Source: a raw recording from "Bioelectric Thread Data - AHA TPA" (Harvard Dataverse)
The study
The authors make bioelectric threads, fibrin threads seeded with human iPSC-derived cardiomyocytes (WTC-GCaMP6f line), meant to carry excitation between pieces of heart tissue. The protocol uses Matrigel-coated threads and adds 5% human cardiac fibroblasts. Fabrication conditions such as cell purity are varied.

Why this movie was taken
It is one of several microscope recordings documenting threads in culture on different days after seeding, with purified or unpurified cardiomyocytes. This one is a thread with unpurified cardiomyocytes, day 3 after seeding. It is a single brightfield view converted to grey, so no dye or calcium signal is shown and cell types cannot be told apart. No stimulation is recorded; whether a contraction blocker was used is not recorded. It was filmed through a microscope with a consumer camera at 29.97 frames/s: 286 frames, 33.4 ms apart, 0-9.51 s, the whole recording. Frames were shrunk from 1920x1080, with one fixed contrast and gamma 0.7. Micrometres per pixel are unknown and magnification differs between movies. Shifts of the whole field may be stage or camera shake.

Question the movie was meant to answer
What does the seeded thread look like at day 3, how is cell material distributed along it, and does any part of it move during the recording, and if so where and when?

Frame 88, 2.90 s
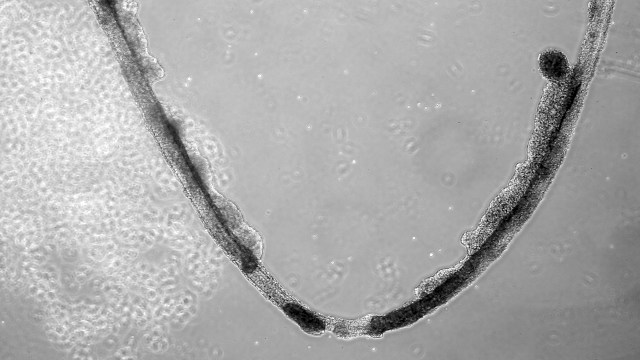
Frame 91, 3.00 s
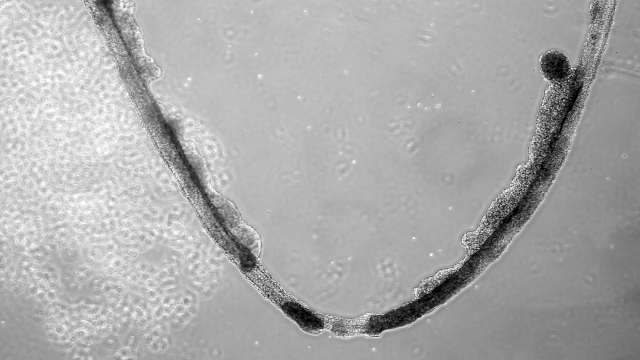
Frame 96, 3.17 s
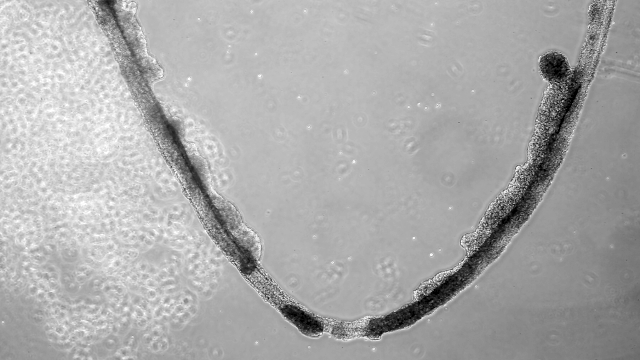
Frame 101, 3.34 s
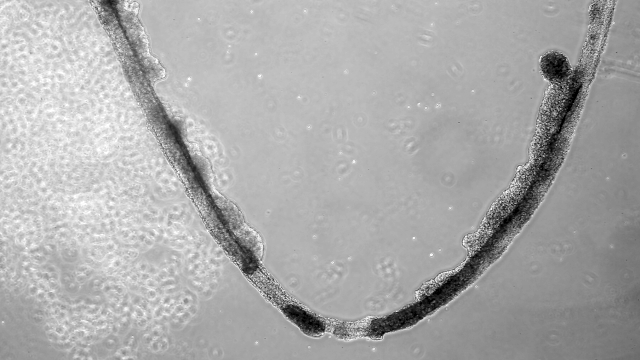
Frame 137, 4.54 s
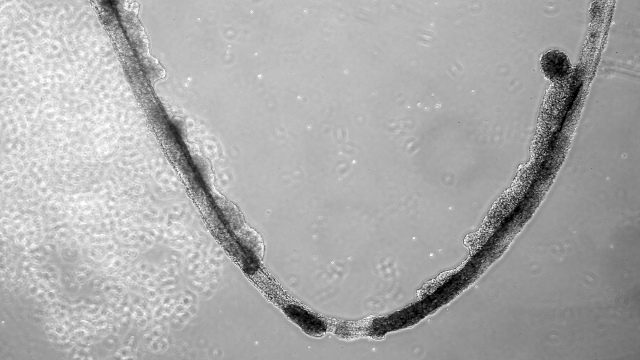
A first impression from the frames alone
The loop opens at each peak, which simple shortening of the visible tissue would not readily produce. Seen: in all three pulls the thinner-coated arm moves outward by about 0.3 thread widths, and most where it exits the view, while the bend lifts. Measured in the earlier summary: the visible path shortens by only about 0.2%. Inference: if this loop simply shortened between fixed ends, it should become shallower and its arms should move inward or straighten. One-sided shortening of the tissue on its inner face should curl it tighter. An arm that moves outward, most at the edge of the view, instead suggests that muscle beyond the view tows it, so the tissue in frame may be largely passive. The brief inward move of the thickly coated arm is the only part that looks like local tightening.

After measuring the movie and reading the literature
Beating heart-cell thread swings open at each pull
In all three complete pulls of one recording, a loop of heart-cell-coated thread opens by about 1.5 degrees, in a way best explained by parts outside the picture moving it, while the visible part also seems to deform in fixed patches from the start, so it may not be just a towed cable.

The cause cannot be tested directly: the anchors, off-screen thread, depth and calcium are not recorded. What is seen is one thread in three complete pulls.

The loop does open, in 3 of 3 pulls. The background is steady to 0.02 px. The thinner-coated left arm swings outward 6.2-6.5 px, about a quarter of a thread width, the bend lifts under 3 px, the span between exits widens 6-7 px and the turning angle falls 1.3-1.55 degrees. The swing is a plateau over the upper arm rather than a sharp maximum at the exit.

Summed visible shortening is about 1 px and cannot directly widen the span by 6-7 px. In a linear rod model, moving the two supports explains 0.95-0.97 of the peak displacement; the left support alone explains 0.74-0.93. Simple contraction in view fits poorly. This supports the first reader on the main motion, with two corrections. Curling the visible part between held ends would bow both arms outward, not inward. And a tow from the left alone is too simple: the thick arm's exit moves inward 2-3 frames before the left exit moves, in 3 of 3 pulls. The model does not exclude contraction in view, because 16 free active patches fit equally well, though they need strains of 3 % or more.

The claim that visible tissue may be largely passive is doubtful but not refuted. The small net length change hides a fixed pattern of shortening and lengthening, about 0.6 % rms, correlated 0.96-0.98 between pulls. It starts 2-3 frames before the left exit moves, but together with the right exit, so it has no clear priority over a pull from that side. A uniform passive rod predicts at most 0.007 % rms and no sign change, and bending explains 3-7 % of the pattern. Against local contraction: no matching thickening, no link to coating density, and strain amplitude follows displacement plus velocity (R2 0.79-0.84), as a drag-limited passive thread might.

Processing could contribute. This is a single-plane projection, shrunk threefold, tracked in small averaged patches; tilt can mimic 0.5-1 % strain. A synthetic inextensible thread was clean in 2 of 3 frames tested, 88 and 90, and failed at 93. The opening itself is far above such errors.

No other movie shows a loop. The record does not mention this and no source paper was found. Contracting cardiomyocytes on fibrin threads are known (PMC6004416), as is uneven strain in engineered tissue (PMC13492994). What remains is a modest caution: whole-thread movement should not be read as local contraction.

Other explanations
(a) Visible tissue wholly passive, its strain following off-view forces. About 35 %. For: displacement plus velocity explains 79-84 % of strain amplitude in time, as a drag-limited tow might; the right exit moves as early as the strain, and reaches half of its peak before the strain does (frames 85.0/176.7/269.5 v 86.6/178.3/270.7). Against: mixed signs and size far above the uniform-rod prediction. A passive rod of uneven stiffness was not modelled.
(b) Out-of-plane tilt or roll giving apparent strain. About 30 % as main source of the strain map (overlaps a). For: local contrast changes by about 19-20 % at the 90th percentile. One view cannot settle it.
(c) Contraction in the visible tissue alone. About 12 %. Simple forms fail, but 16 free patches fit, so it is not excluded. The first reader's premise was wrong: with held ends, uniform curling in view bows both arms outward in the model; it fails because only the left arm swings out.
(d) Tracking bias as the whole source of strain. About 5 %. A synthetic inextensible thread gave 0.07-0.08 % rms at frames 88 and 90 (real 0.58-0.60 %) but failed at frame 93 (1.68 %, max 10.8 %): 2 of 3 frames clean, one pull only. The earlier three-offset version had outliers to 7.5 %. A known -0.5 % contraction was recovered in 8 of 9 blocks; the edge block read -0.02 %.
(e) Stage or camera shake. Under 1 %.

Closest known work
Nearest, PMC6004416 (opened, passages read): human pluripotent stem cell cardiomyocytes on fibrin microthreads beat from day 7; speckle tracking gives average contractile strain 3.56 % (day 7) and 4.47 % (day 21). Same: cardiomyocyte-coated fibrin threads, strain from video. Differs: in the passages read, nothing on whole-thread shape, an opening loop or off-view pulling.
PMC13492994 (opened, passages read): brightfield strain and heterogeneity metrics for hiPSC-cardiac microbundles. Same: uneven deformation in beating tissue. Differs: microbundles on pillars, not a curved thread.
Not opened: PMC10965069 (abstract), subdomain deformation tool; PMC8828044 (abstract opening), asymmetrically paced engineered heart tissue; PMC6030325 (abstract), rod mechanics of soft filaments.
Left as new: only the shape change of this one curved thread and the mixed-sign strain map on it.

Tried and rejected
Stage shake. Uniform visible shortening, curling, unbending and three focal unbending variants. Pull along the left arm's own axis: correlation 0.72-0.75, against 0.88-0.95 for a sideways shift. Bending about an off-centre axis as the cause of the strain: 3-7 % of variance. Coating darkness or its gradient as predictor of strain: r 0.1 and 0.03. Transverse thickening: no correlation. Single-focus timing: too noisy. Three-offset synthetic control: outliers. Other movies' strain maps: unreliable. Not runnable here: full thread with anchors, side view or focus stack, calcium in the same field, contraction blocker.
--------------------------------------------------
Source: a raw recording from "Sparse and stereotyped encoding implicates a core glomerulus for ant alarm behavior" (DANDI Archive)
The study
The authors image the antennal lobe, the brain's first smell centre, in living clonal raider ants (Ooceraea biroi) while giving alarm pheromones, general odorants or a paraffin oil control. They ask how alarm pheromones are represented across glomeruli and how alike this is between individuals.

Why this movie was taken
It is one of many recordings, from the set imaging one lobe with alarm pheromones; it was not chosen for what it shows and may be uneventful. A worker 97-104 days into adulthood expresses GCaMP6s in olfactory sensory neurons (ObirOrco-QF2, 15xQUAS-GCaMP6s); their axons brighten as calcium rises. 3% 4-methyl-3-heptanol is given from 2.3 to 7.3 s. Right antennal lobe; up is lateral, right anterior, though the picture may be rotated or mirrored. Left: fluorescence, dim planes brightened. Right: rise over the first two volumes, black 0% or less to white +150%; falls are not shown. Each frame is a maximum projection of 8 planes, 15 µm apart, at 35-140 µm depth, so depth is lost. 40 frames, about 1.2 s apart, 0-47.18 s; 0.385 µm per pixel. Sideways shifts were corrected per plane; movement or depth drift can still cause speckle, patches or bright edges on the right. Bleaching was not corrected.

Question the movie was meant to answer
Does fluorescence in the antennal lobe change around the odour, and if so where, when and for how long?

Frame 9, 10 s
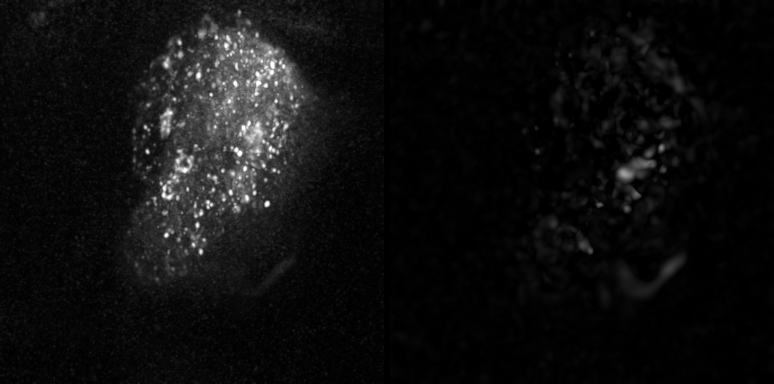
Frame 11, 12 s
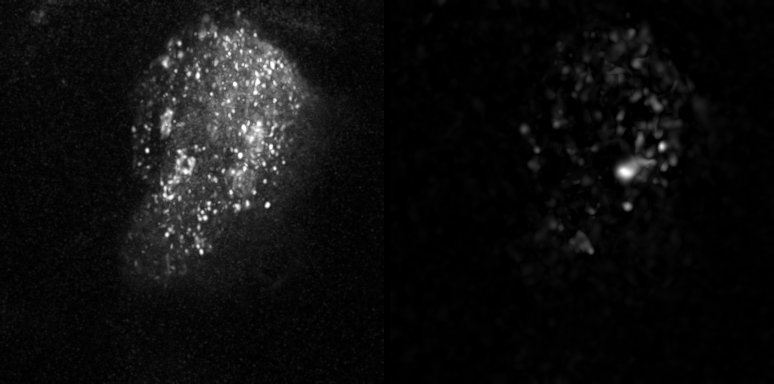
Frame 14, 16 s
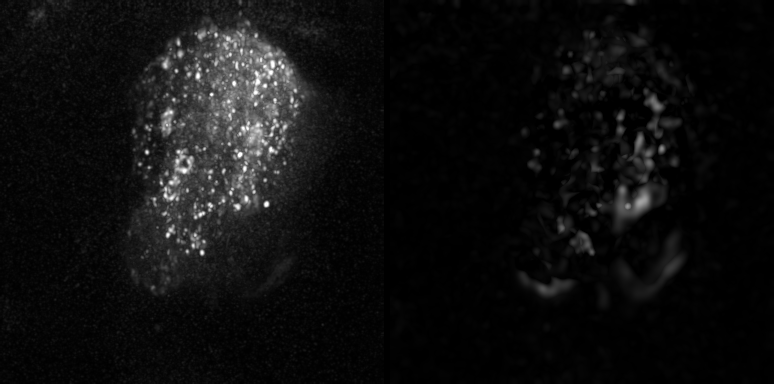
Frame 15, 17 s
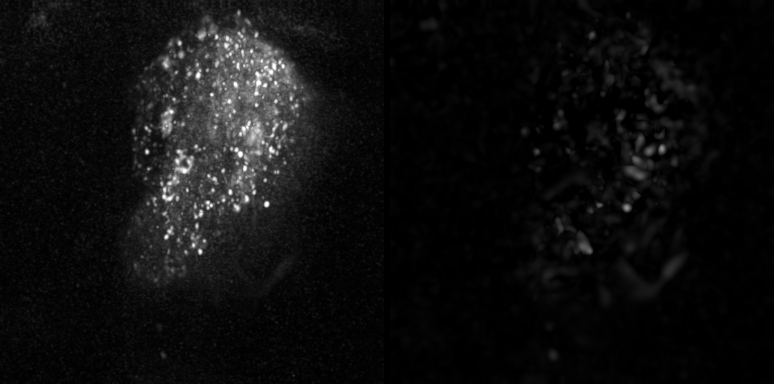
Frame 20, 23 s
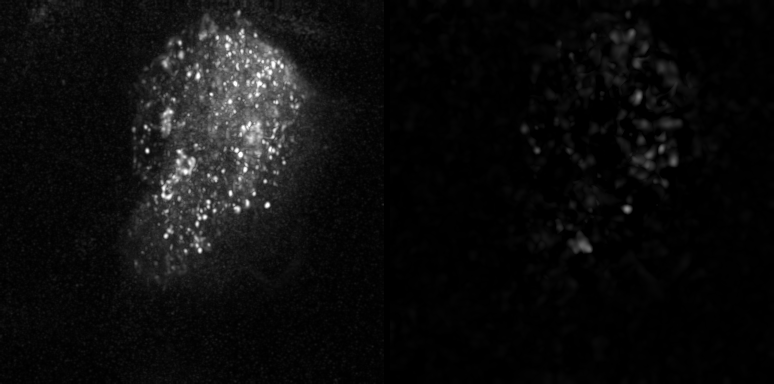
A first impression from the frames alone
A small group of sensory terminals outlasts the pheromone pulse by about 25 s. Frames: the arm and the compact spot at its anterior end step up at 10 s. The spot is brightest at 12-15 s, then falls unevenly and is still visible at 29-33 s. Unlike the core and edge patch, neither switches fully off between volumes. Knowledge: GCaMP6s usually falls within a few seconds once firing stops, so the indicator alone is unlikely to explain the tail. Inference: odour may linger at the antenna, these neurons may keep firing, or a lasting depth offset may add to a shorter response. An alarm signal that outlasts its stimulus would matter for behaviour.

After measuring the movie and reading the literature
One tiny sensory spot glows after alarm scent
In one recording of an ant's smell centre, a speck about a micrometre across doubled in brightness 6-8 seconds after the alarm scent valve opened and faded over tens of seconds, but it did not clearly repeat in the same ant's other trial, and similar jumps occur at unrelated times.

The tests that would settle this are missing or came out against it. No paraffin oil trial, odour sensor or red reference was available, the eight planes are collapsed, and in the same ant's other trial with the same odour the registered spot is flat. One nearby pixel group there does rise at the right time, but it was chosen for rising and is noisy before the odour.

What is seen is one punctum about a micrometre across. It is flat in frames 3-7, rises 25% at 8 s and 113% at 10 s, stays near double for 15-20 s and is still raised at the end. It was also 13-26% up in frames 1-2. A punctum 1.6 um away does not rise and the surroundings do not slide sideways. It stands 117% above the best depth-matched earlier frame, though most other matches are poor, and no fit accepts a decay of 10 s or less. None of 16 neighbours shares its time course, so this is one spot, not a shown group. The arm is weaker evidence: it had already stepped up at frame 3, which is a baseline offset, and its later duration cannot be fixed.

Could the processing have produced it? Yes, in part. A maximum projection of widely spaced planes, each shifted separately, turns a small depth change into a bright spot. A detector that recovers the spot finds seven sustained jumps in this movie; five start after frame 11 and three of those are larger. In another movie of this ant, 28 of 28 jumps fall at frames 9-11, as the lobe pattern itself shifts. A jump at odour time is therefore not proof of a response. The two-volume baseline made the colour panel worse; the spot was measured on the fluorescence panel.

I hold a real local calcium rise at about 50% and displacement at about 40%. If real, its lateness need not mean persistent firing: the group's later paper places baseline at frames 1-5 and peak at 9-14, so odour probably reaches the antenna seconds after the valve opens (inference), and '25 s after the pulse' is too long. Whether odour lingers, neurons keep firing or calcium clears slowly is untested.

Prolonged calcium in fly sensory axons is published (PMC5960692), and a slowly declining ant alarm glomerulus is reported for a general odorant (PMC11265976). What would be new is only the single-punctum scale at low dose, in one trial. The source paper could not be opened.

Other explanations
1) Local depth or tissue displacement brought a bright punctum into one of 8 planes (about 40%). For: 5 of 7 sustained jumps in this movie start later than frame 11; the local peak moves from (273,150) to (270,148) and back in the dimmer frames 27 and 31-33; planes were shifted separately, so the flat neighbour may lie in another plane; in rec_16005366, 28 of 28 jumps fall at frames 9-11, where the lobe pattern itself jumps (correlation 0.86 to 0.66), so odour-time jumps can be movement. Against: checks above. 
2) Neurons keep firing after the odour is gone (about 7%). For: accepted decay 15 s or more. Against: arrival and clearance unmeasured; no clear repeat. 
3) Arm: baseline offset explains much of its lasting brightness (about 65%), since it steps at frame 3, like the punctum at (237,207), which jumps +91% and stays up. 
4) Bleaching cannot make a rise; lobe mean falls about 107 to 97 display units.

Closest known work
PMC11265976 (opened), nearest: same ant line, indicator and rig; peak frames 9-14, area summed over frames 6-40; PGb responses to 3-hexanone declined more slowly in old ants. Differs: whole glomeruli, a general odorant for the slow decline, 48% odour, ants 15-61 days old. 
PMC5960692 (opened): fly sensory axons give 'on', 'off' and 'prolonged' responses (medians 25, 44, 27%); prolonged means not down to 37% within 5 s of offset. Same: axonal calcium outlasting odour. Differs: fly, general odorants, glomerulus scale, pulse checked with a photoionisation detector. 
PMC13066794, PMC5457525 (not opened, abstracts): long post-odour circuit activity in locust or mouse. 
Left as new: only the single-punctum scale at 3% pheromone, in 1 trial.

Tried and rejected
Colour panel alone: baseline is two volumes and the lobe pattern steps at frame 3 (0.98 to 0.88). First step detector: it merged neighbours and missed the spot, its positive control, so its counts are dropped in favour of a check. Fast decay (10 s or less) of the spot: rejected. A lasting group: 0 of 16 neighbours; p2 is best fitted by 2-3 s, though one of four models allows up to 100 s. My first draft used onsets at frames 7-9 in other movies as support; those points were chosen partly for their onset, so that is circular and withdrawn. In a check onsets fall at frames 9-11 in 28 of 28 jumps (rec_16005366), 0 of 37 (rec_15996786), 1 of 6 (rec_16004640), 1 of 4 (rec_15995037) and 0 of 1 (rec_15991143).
--------------------------------------------------
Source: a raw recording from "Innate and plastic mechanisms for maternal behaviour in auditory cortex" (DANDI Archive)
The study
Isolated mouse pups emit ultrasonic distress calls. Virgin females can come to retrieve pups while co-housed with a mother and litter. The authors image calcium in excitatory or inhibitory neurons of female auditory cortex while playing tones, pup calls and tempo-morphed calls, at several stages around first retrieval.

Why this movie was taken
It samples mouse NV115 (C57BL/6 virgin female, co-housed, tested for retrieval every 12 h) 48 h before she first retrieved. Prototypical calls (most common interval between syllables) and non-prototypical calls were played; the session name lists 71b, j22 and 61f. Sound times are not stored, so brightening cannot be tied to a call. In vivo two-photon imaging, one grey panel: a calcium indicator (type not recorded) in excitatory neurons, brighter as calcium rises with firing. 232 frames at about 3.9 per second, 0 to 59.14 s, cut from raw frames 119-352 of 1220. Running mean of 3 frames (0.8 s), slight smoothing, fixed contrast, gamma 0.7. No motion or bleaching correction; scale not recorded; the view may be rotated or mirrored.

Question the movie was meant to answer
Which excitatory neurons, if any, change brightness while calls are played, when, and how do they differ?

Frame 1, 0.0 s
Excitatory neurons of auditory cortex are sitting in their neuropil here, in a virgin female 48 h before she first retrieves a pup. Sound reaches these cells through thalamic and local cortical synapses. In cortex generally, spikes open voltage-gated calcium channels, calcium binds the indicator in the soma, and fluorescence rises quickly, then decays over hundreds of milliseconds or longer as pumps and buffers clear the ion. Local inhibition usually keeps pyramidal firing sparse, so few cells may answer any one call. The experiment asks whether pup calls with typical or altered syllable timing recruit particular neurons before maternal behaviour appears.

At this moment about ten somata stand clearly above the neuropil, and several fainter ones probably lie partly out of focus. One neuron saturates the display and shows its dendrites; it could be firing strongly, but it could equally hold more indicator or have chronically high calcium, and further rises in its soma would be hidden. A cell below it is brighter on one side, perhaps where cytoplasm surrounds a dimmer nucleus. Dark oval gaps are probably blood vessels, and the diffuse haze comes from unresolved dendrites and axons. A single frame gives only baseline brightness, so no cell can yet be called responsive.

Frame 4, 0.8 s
--------------------------------------------------
> YOUR GOAL: Range to copy from the records above: the line containing "What does the" to the line containing "Frame 137, 4.54 s", both included. Output those lines exactly and only those, skipping pictures.

> SOLUTION TO THIS TASK:
What does the seeded thread look like at day 3, how is cell material distributed along it, and does any part of it move during the recording, and if so where and when?

Frame 88, 2.90 s
Frame 91, 3.00 s
Frame 96, 3.17 s
Frame 101, 3.34 s
Frame 137, 4.54 s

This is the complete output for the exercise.